Within just 30 minutes, buyers in the grain market stepped in and eliminated the build-up of sellers. There was an ask pool of more than 40,000 for soybeans. The ask pool was eliminated so that both corn and soybeans have begun trading again. This is fairly common. I have even seen days in which some grains reached both their limit up and limit down prices on the same day! Anything can happen!

Corn and Soybeans Limit Down

Guided lower by the collapse in crude oil prices, corn and soybean prices have both reached limit down today. Both show solid volume in the ask pool, also. What an amazing day!

Crude Tosses the Stock Market a Bone

Stock markets have gotten their second wind today as the price of crude oil has suddenly plunged more than $5/barrel, briefly dipping below $120/barrel. The Dow momentarily moved into positive territory for the day.

If crude oil continues to drop, it will likely create a stock market rally and possibly bring the U.S. economy back from the brink of a recession. However, with a recovery, the global supply shortfall in oil will eventually lead crude and other commodity prices to rebound just as rapidly as they fell.
Last night, when crude oil rose $1 at the open in the face of Edouard, but then didn't move higher, it appeared to me that this was a sign of crude oil weakness. In a downtrend, even bullish news is often quickly dismissed, and this was a good example of that phenomenon manifesting itself. Instead of prices rallying higher, traders will use these events as opportunities to enter the downtrend and sell into the rallies. I think that's what we're seeing today. All of the news was bullish, but traders have used it as an opportunity to sell the market instead.

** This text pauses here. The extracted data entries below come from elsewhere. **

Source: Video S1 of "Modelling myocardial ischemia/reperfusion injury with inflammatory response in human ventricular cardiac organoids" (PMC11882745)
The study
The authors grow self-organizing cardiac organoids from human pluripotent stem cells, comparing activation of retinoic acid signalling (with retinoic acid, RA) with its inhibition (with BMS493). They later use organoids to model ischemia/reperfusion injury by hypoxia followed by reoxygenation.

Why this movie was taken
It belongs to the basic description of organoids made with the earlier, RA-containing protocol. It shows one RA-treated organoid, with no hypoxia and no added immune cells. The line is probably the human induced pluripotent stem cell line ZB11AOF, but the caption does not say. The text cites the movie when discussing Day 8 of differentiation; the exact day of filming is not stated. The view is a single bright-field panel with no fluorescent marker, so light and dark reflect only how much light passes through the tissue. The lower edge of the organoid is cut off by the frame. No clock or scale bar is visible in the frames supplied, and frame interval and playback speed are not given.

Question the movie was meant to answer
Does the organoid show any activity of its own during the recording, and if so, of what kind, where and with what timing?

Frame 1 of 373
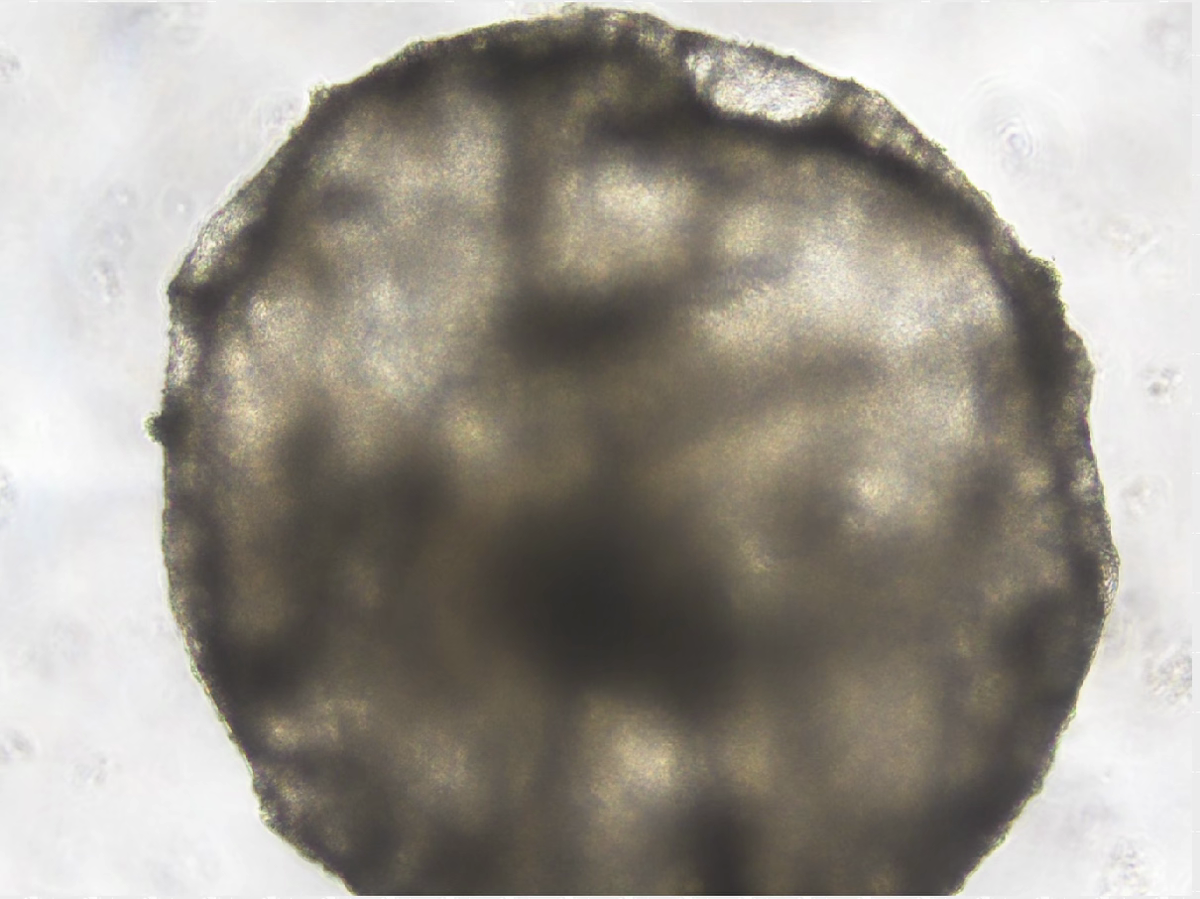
This is a self-organized cardiac organoid, grown from human pluripotent stem cells whose mesoderm was exposed to retinoic acid, a signal that in other work steers cardiac progenitors toward atrial fates. It probably contains cardiomyocytes along with other cell types, though bright-field cannot tell them apart. The tissue has built a continuous outer wall around an uneven interior: thick or densely packed tissue blocks light in the rim, in crossing bands and in a large deep mass, while paler regions between them are thinner tissue or, probably, fluid-filled cavities. The clearest candidate is the sharply bounded pale pocket just beneath the upper wall.

In young human cardiomyocytes generally, pacemaker currents and calcium release from internal stores depolarize the membrane spontaneously. Calcium entry then triggers sarcomere shortening, and gap junctions pass the excitation to neighbours, so a connected tissue can beat as one without nerves. The recording asks whether this organoid does so, in which parts, and how regularly, with no hypoxia or immune cells added.

At this moment the organoid is rounded and cohesive, its border intact apart from small cell clumps, such as one protruding from the side wall. A single frame cannot say whether the tissue is contracted or relaxed, so this shape serves only as the reference for any later movement.

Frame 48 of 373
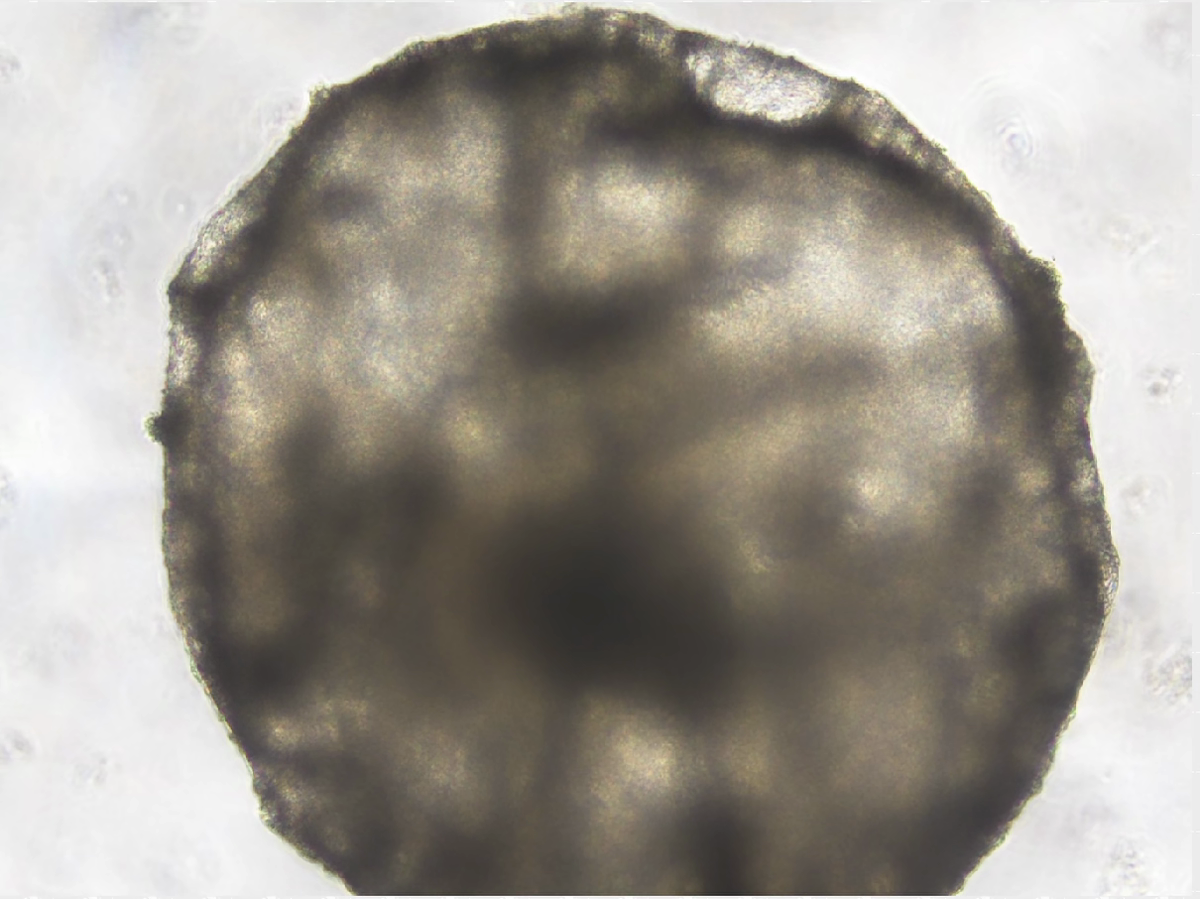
The organoid shows no contraction in this stretch: its outer wall, the pale pocket beneath it, the crossing bands and the deep dense mass all keep their shape and position, and the small clump on the side wall stays put. If cardiomyocytes were shortening together, they would pull the wall inward or shift the bands relative to one another, and neither shows in any frame of the interval.

The tissue is therefore probably at rest. In young human cardiomyocytes generally, this would be the interval between beats, when calcium has been pumped back into stores or out of the cell and the membrane is drifting slowly toward threshold. A quiet stretch fits a slow or intermittent pacemaker, but equally a tissue that does not beat at all. Contraction too weak to move thick tissue would also go unseen. The reference shape can now be read, provisionally, as the resting shape.

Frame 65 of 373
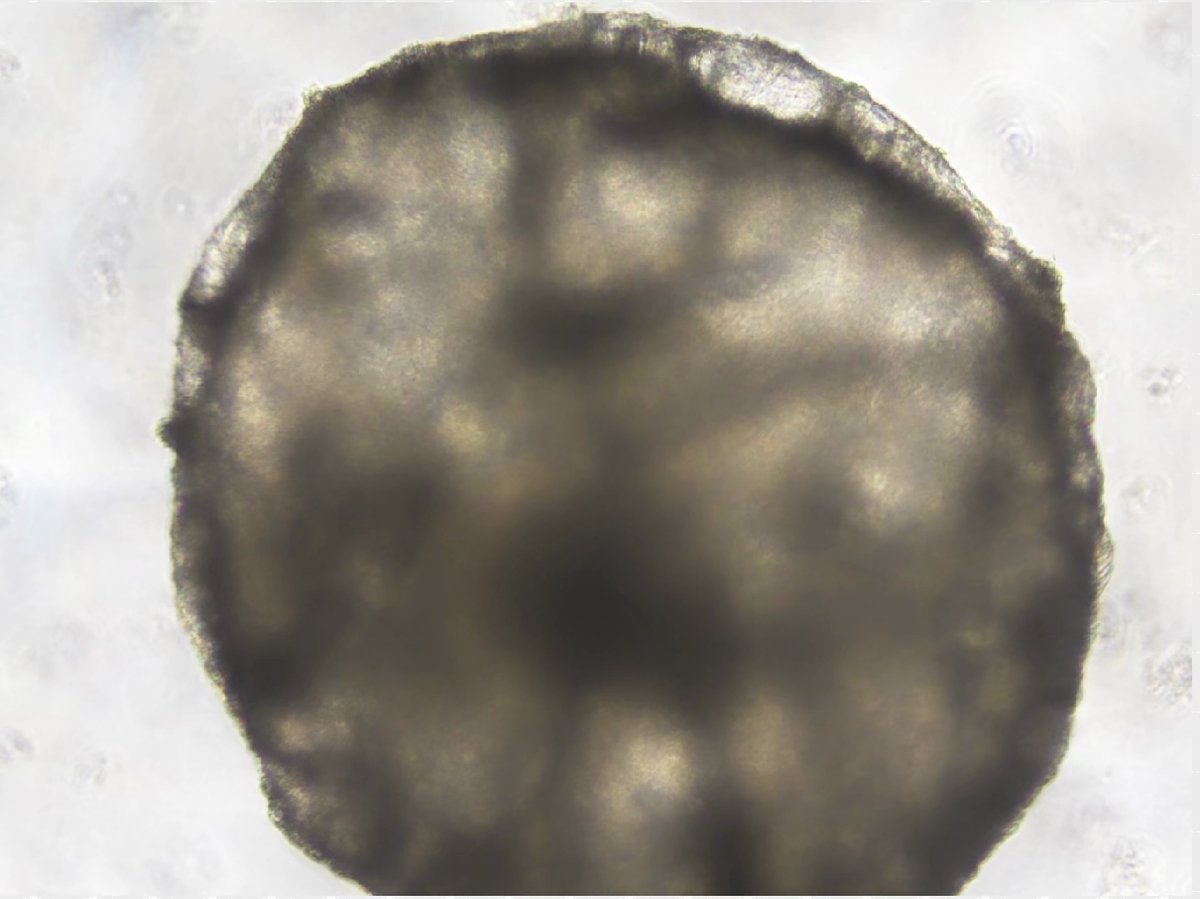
The organoid contracts on its own, and the movement begins on one side. It holds its resting shape until frame 58. From frame 59 the far wall, opposite the clump, pulls inward for about four frames, by a little under 2% of the organoid's width, while the clump-bearing wall stays put or bulges out very slightly. Only from about frame 63 does the clump-bearing wall draw inward, and as it does the far wall already starts moving back out. Debris in the medium stays still, so this is tissue shortening rather than drift.

Because the first movement is confined to the far wall and nearby tissue, cardiomyocytes there probably shorten first, through calcium release acting on sarcomeres, and the slight bulge opposite is probably passive. The clump side may follow because excitation spreads through gap junctions, but bright-field shows movement, not excitation, so the pacemaker itself is not located. The deep mass is carried toward the far side by somewhat less than the clump-bearing wall moves.

Beside the pale pocket, the dense inner layer pulls away from the outer edge, widening the pale strip between them, and the pocket is distorted. My guess is that the inner layer is contractile and the outer covering follows passively, although tilting of the wall could contribute.

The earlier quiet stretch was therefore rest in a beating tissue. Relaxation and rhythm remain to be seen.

There may be even more bearish news ahead for the price of crude oil. Negotiators announced this morning that they may be close to a break-through in negotiations that could bring peace to Nigeria, and restore 1,000,000 barrels a day to the world crude oil market. If that occurs, we could soon see crude oil prices well below $100.

More Commodity Weakness

Commodity prices are showing some signs this morning of a possible renewed break-out to the downside. The Dow Jones AIG Commodity Index has struck a new low this morning for this correction, suggesting more downside risk.